(Stored records)

============================================================

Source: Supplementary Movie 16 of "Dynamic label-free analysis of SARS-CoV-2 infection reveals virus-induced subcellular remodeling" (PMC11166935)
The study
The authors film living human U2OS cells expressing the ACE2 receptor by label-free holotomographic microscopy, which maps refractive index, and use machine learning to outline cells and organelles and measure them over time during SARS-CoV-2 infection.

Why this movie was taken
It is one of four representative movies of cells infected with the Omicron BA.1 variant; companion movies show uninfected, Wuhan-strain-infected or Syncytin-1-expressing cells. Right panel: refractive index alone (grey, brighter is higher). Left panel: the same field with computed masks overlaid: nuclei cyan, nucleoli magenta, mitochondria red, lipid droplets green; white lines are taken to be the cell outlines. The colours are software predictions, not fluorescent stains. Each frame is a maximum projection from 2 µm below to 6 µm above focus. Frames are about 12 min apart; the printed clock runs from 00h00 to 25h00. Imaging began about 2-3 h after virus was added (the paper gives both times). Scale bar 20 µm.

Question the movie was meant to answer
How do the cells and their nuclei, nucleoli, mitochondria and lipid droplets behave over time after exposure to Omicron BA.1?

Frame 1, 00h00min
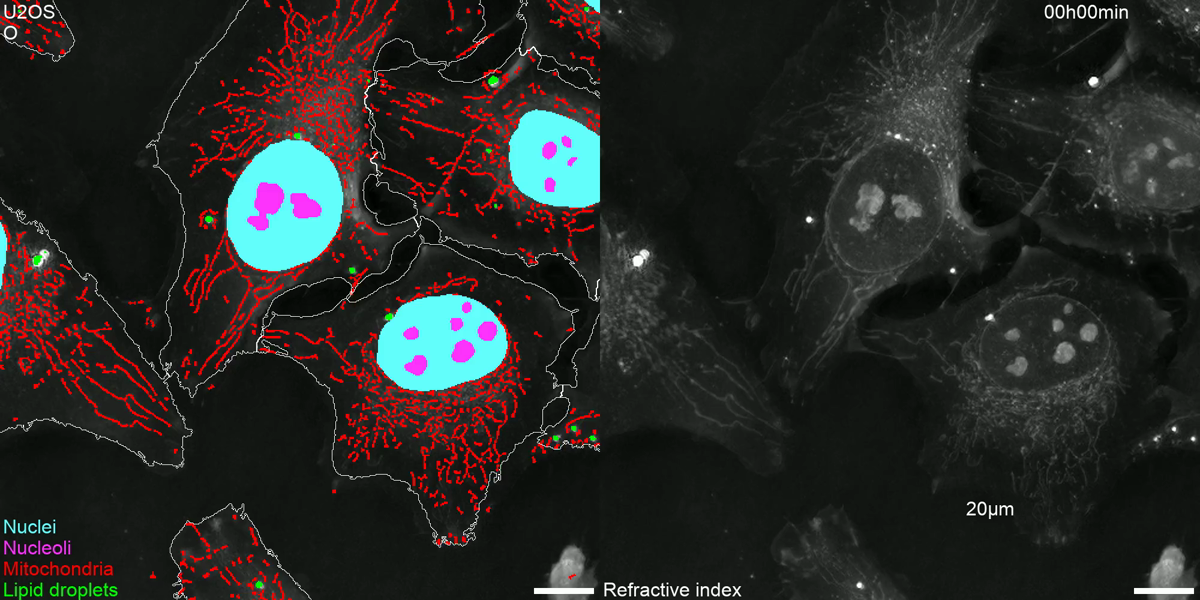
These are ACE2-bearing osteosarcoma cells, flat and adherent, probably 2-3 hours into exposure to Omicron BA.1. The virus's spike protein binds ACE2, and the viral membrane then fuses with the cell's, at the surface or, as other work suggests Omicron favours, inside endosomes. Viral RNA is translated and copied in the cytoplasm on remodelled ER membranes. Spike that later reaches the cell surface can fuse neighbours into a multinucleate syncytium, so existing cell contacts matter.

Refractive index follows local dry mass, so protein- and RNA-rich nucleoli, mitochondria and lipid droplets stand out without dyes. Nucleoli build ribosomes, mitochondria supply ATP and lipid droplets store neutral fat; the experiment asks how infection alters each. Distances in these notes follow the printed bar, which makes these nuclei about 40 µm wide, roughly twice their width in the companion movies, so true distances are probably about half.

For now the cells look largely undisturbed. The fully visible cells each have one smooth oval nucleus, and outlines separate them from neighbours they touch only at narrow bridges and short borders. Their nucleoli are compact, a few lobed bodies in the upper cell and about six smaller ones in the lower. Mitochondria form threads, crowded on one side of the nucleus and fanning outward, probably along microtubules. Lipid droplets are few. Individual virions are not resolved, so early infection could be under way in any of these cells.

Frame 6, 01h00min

============================================================

Work item
Each entry above should be printed again word for word, with any picture dropped.

Exercise result
Source: Supplementary Movie 16 of "Dynamic label-free analysis of SARS-CoV-2 infection reveals virus-induced subcellular remodeling" (PMC11166935)
The study
The authors film living human U2OS cells expressing the ACE2 receptor by label-free holotomographic microscopy, which maps refractive index, and use machine learning to outline cells and organelles and measure them over time during SARS-CoV-2 infection.

Why this movie was taken
It is one of four representative movies of cells infected with the Omicron BA.1 variant; companion movies show uninfected, Wuhan-strain-infected or Syncytin-1-expressing cells. Right panel: refractive index alone (grey, brighter is higher). Left panel: the same field with computed masks overlaid: nuclei cyan, nucleoli magenta, mitochondria red, lipid droplets green; white lines are taken to be the cell outlines. The colours are software predictions, not fluorescent stains. Each frame is a maximum projection from 2 µm below to 6 µm above focus. Frames are about 12 min apart; the printed clock runs from 00h00 to 25h00. Imaging began about 2-3 h after virus was added (the paper gives both times). Scale bar 20 µm.

Question the movie was meant to answer
How do the cells and their nuclei, nucleoli, mitochondria and lipid droplets behave over time after exposure to Omicron BA.1?

Frame 1, 00h00min
These are ACE2-bearing osteosarcoma cells, flat and adherent, probably 2-3 hours into exposure to Omicron BA.1. The virus's spike protein binds ACE2, and the viral membrane then fuses with the cell's, at the surface or, as other work suggests Omicron favours, inside endosomes. Viral RNA is translated and copied in the cytoplasm on remodelled ER membranes. Spike that later reaches the cell surface can fuse neighbours into a multinucleate syncytium, so existing cell contacts matter.

Refractive index follows local dry mass, so protein- and RNA-rich nucleoli, mitochondria and lipid droplets stand out without dyes. Nucleoli build ribosomes, mitochondria supply ATP and lipid droplets store neutral fat; the experiment asks how infection alters each. Distances in these notes follow the printed bar, which makes these nuclei about 40 µm wide, roughly twice their width in the companion movies, so true distances are probably about half.

For now the cells look largely undisturbed. The fully visible cells each have one smooth oval nucleus, and outlines separate them from neighbours they touch only at narrow bridges and short borders. Their nucleoli are compact, a few lobed bodies in the upper cell and about six smaller ones in the lower. Mitochondria form threads, crowded on one side of the nucleus and fanning outward, probably along microtubules. Lipid droplets are few. Individual virions are not resolved, so early infection could be under way in any of these cells.

Frame 6, 01h00min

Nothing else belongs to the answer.